Another aspect of modern culture is that fashion emphases sexuality which has been especially prominent in the consumer fashion system. Changes in style and line of cut systematically relate to changing mores of sexuality such as the prominence of specific sexual and sensual bodily features (Chadwick, 2004). Because American culture has been so preoccupied with the 'problem' of femininity, women's fashions have responded frequently to discourses about sex. Gender-especially femininity-is worn through clothes.

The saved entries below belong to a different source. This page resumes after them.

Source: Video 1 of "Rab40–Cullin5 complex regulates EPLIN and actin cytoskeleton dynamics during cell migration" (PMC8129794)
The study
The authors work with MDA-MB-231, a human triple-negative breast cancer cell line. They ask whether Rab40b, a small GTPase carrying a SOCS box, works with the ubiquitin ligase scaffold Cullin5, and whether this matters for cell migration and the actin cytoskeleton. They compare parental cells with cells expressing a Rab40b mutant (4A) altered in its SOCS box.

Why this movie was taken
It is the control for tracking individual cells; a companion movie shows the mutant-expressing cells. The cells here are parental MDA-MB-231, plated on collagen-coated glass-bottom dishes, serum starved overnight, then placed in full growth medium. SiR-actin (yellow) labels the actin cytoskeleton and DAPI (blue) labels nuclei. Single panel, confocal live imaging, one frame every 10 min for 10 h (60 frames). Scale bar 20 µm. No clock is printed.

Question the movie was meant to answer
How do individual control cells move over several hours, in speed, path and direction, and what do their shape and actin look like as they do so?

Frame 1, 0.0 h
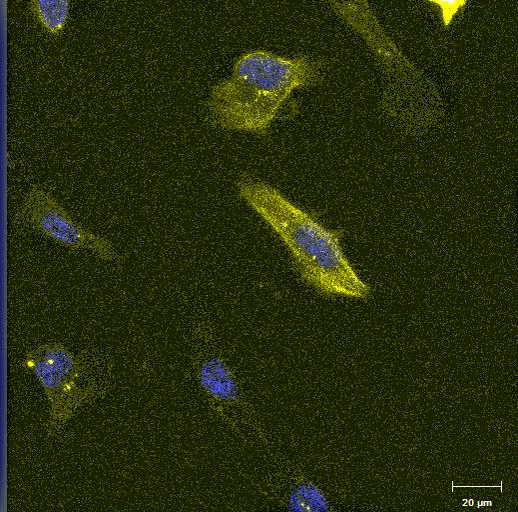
These MDA-MB-231 cells are mesenchymal-like and crawl singly, and here they sit on collagen mostly without contacts, so each must set its own direction. In such cells, Rac- and Arp2/3-driven actin polymerisation typically pushes out a lamellipodium, integrins grip the collagen, and RhoA-driven myosin contraction pulls the nucleus and rear forward. Serum return after starvation should stimulate this cycle. Rab40b with Cullin5 may tune it by ubiquitylating actin or adhesion regulators; these parental cells, with that machinery intact, set the baseline for speed, path and shape.

The cells already differ in shape. One is a spindle roughly 70 µm long, with its nucleus nearer one tapered end and a broader, blunt actin-rich arm at the other. Its neighbour is compact, with the nucleus pressed against one margin and a wide sheet spread on the opposite side, an arrangement that suggests a front and rear. Actin label is concentrated along its straight side edge, probably cortical bundles under tension, while thick stress fibres are not resolved. Bright puncta beside several nuclei could be actin-coated vesicles or accumulated probe. Label varies greatly between cells, probably partly from SiR-actin uptake or focal height, so dim cells need not lack actin. Polarity is only inferred here; movement must confirm it.

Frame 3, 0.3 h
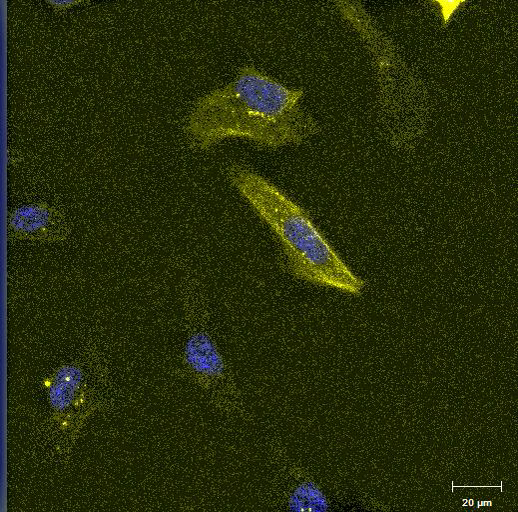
The cells' polarity is now confirmed by movement: in most of them the nucleus has followed the end guessed to be the front, each along its own heading, while the cell at the lower margin barely moves, which argues against stage drift. The spindle advances about 5 µm with its blunt arm leading and its tapered tail following at similar length, so protrusion and rear release are roughly balanced.

The compact cell carries its nucleus about 9 µm toward its sheet, which widens into two lobes. One spreads past the formerly straight side edge, and actin now marks the concave margin between them, probably a contractile arc anchored at both lobes.

The dim cell at the left margin first loses its long tail, then its nucleus moves faster, about 13 µm in all. Rear adhesions probably let go, freeing the body to be pulled forward. In the cell below it, the puncta travel with the nucleus, so they are cell-associated, though vesicles and accumulated probe remain indistinguishable.

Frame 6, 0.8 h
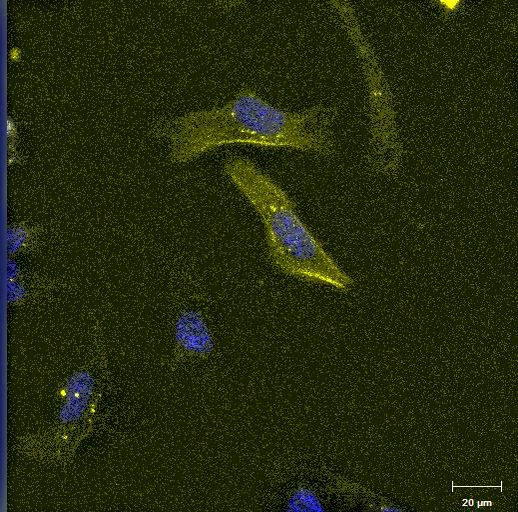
The compact cell is losing its single front. Its two lobes extend in opposite directions, stretching it from about 55 to 75 µm, while the nucleus keeps moving about 9 µm toward the nearly stationary margin between them. Actin along that margin sharpens into a continuous curved bundle, supporting the contractile-arc reading: the lobes probably grip collagen while tension holds back protrusion between them. Its polarity is therefore less settled than I said.

The spindle shows its steps uncoupled. Its blunt tip advances about 4 µm, then stalls near the compact cell's arc; its tail holds until the last 10 minutes, then slips forward about 4 µm. Adhesion release under myosin tension is likely. Proximity may have slowed the tip, but no contact is resolved.

The dim central cell retracts its tail and carries its nucleus about 10 µm, near 20 µm/h. The lower-left cell instead spreads a sheet away from its nucleus's travel, so protrusion alone does not predict heading.

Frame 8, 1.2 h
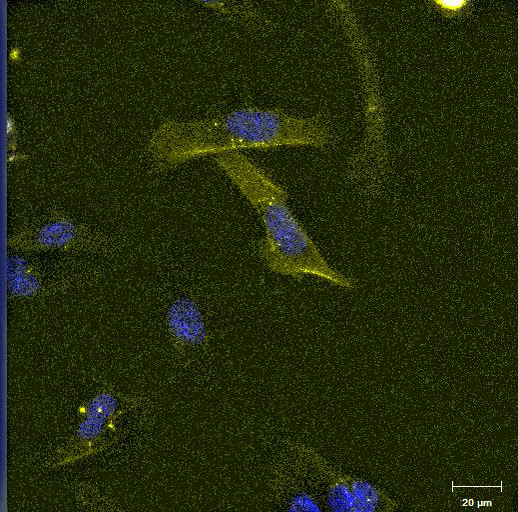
The spindle and the compact cell now meet, with no recoil visible. The spindle resumes advancing, its blunt tip moving about 6 µm to abut the compact cell's arc, while its tail end stays put and draws thinner, so rear release again lags protrusion. No overlap is resolved, and junctions cannot be judged.

The compact cell turns into a bar moving broadside: its back margin withdraws about 6 µm, its nucleus advances about 5 µm toward the arc, and the arc straightens as its middle creeps forward. Tension redistributing between the two gripping ends probably straightens it; pushing by the spindle would tend to indent it instead.

The lower-left cell travels about 11 µm, near 33 µm/h, while its side sheet collapses to a strip with an actin bundle. That sheet was therefore a transient protrusion, and only faint actin spreads ahead. Its nucleus is pinched, from deformation or inherent lobing.

The dim cell at the left margin turns back. Its nucleus had stayed partly in view there, so this is almost certainly the same cell; beside the lobed nucleus of a neighbour it reverses, moving about 9 µm inward in the last 10 minutes with a sheet now leading. Contact could have reversed it, but none is resolved. The dim central cell covers only 5 µm in 20 minutes. At the lower margin a second, larger cell with a notched nucleus enters behind a broad sheet, beside the nearly still cell seen from the start.

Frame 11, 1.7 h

But although clothes allude to persons as sexual beings, they do not automatically denote sexuality. This is most clear in the case of children's clothes. Although girls and boys are dressed differently according to sex, they are not expected to behave in a 'sex-typed' manner (Petracca and Sorapure 2006). Social and sexual identity is lodged in the way the body is worn (Chadwick, 2004). Fashion and its impact on society is a controversial aspect because it involves different agents and influences outside control of the mass market. Clothes are produced in large numbers and sold to mass markets.
Developments in reprographic techniques and expansion of the press enable fashion ideas to be disseminated to a popular audience and large market. Fashion is being democratized and made available to large numbers of people. On the other hand, fashion expansion and control of values and norms is often seen as a negative feature of fashion culture. Through processes of prestigious imitation, young girls construct a social persona from techniques of femininity including body trainings, codes of dress and decoration and mental techniques (acquired through imitation of friends, siblings, relatives, popular role models, magazines and television).